American television actress (born 1955)

Yvonne Hudson (born July 9, 1955) is an American television actress and comedian who is best known for being the first Woman of colour (WOC) to be credited as a cast member on Saturday Night Live. She has been described as a "versatile performer" who was "a pioneer in the show's history".

== Career ==
Hudson initially became involved with SNL as a front desk receptionist. She appeared in 14 episodes from season 3 to 5 but was not credited for her work. She first appeared in season 3 in February 18 1978 with a non-speaking role as part of a sketch titled U.S. Customs. A notable speaking role of hers was in the Bad Clams sketch from season 5 in 1979. In this sketch, Hudson and Garrett Morris play talk show hosts who feed expired seafood to Lucille Ball (played by Gilda Radner). In the 1980 season 5 finale, Hudson plays herself and says, "Hi, I’m Yvonne Hudson, and this is my Love Jones!"

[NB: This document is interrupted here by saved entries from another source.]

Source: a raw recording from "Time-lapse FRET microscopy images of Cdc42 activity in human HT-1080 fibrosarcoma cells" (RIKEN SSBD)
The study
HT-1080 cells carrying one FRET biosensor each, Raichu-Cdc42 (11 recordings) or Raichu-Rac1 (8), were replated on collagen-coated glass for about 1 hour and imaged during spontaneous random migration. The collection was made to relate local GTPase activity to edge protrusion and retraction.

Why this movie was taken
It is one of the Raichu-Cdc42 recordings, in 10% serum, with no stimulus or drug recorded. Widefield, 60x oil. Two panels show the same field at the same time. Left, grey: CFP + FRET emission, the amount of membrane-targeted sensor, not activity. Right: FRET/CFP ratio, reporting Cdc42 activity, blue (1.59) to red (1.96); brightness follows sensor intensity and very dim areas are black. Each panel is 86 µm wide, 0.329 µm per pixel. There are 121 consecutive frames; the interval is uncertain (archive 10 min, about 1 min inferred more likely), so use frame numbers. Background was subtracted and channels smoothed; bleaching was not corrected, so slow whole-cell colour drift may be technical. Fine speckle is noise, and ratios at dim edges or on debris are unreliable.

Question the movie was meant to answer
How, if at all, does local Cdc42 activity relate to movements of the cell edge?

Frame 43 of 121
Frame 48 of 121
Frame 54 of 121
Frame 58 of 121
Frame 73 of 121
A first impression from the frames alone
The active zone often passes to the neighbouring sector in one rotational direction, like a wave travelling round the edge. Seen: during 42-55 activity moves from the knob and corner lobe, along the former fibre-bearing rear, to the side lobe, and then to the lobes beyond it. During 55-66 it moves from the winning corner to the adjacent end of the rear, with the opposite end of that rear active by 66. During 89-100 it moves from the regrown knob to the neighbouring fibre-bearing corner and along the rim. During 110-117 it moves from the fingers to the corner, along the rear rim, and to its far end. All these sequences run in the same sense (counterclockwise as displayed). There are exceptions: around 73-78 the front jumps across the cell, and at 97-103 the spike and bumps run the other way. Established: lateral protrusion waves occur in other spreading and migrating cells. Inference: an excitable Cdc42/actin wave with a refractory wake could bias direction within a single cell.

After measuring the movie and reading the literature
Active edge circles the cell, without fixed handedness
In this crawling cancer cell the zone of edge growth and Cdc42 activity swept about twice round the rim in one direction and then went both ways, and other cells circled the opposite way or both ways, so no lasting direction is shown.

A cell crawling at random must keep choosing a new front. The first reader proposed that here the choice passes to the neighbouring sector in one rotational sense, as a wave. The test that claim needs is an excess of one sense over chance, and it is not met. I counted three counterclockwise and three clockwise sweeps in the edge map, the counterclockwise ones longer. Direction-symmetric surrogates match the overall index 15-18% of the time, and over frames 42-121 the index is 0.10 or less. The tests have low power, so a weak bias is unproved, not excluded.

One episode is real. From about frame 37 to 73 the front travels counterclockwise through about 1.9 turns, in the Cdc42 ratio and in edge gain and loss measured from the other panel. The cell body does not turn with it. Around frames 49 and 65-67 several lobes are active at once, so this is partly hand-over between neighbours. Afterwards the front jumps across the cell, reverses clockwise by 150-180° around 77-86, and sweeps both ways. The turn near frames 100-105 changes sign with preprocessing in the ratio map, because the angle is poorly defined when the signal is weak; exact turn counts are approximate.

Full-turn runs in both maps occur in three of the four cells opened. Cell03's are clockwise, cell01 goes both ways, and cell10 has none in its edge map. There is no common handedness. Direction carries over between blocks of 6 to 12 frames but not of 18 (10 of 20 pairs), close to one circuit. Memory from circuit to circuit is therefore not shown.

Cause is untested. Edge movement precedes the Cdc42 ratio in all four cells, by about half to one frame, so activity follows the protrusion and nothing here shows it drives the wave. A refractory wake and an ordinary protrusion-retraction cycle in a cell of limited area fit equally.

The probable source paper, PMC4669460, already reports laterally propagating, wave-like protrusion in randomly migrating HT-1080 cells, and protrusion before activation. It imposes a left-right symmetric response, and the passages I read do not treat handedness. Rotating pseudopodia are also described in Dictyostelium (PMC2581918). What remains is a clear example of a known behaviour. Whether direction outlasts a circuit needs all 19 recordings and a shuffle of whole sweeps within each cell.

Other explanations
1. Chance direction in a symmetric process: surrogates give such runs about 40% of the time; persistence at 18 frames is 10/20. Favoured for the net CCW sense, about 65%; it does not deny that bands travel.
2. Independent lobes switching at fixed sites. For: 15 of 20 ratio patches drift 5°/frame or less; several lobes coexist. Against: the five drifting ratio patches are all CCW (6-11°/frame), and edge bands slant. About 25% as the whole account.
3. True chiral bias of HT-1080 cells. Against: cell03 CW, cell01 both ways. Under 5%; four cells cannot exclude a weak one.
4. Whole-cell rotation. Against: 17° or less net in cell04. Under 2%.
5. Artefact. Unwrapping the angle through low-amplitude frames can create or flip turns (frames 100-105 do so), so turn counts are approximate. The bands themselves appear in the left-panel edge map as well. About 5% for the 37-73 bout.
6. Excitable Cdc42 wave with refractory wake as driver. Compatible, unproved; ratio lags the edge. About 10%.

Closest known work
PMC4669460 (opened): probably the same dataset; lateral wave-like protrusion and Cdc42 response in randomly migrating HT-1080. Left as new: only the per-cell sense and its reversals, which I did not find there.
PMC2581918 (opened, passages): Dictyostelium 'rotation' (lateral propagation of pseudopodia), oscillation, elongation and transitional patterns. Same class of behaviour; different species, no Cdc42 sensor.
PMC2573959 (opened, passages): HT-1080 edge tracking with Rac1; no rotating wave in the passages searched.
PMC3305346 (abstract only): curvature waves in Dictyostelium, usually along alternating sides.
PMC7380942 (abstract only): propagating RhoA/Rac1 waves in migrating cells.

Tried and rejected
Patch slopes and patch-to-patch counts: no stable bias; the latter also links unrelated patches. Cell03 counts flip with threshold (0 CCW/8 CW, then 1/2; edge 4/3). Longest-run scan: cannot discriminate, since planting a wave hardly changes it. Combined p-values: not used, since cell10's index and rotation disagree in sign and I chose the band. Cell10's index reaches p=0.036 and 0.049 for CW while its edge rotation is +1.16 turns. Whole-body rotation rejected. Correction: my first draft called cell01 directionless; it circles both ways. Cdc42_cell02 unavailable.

The replacement of producer Lorne Michaels with Jean Doumanian led to cast member changes. Hudson was finally credited as a featured player in the show's 1980–1981 season 6. This recognition officially made her the first Black female cast member in the show's history. Hudson was one of three new feature players alongside Matthew Laurance and Eddie Murphy (the only one later promoted to repertory cast member). One significant performance of Hudson's includes her role as an angry neighbour who confronts Eddie Murphy about his loud music.

Hudson's last uncredited appearance was in 1984. Her departure meant the African-American female role needed to be filled. Danitra Vance was cast in 1985 for the show's 1985-1986 season 11. Vance was the first WOC to become a repertory cast member on SNL. As of 2025, only eight out of 172 cast members have been Black women.

Hudson and Vance were the first Black women to become SNL feature and repertory members respectively. But neither were offered an employment contract. In 1991, Ellen Cleghorne became the first WOC SNL cast member to be offered a contract. In a 2018 interview Cleghorne shared, "[...] they didn’t used to give black people contracts on SNL. That was cold-blooded. They didn’t even give them credit. The credits roll, your name’s not even on there. That was a joke because that’s how you got residuals.”

It is believed that Hudson was fired along with most of the cast at the end of the troubled 1980-1981 season. But Hudson continued to appear in seasons 7 to 9. Her roles were often limited and consistently uncredited. Hudson appeared in 32 episodes from seasons 3 to 10. A later instance is her involvement in season 7 with The Little Richard Simmons Show sketch where Eddie Murphy plays a character combining Little Richard and Richard Simmons as he leads four women through a musical exercise routine.

Hudson later worked as a production assistant for the 1985 TV special, Motown Returns to the Apollo. She has not acted in television roles since her last uncredited appearance on SNL in 1984. Cleghorne has said of Hudson that just, "because we don’t know where she is doesn’t mean she’s not out there doing what she needs to do.”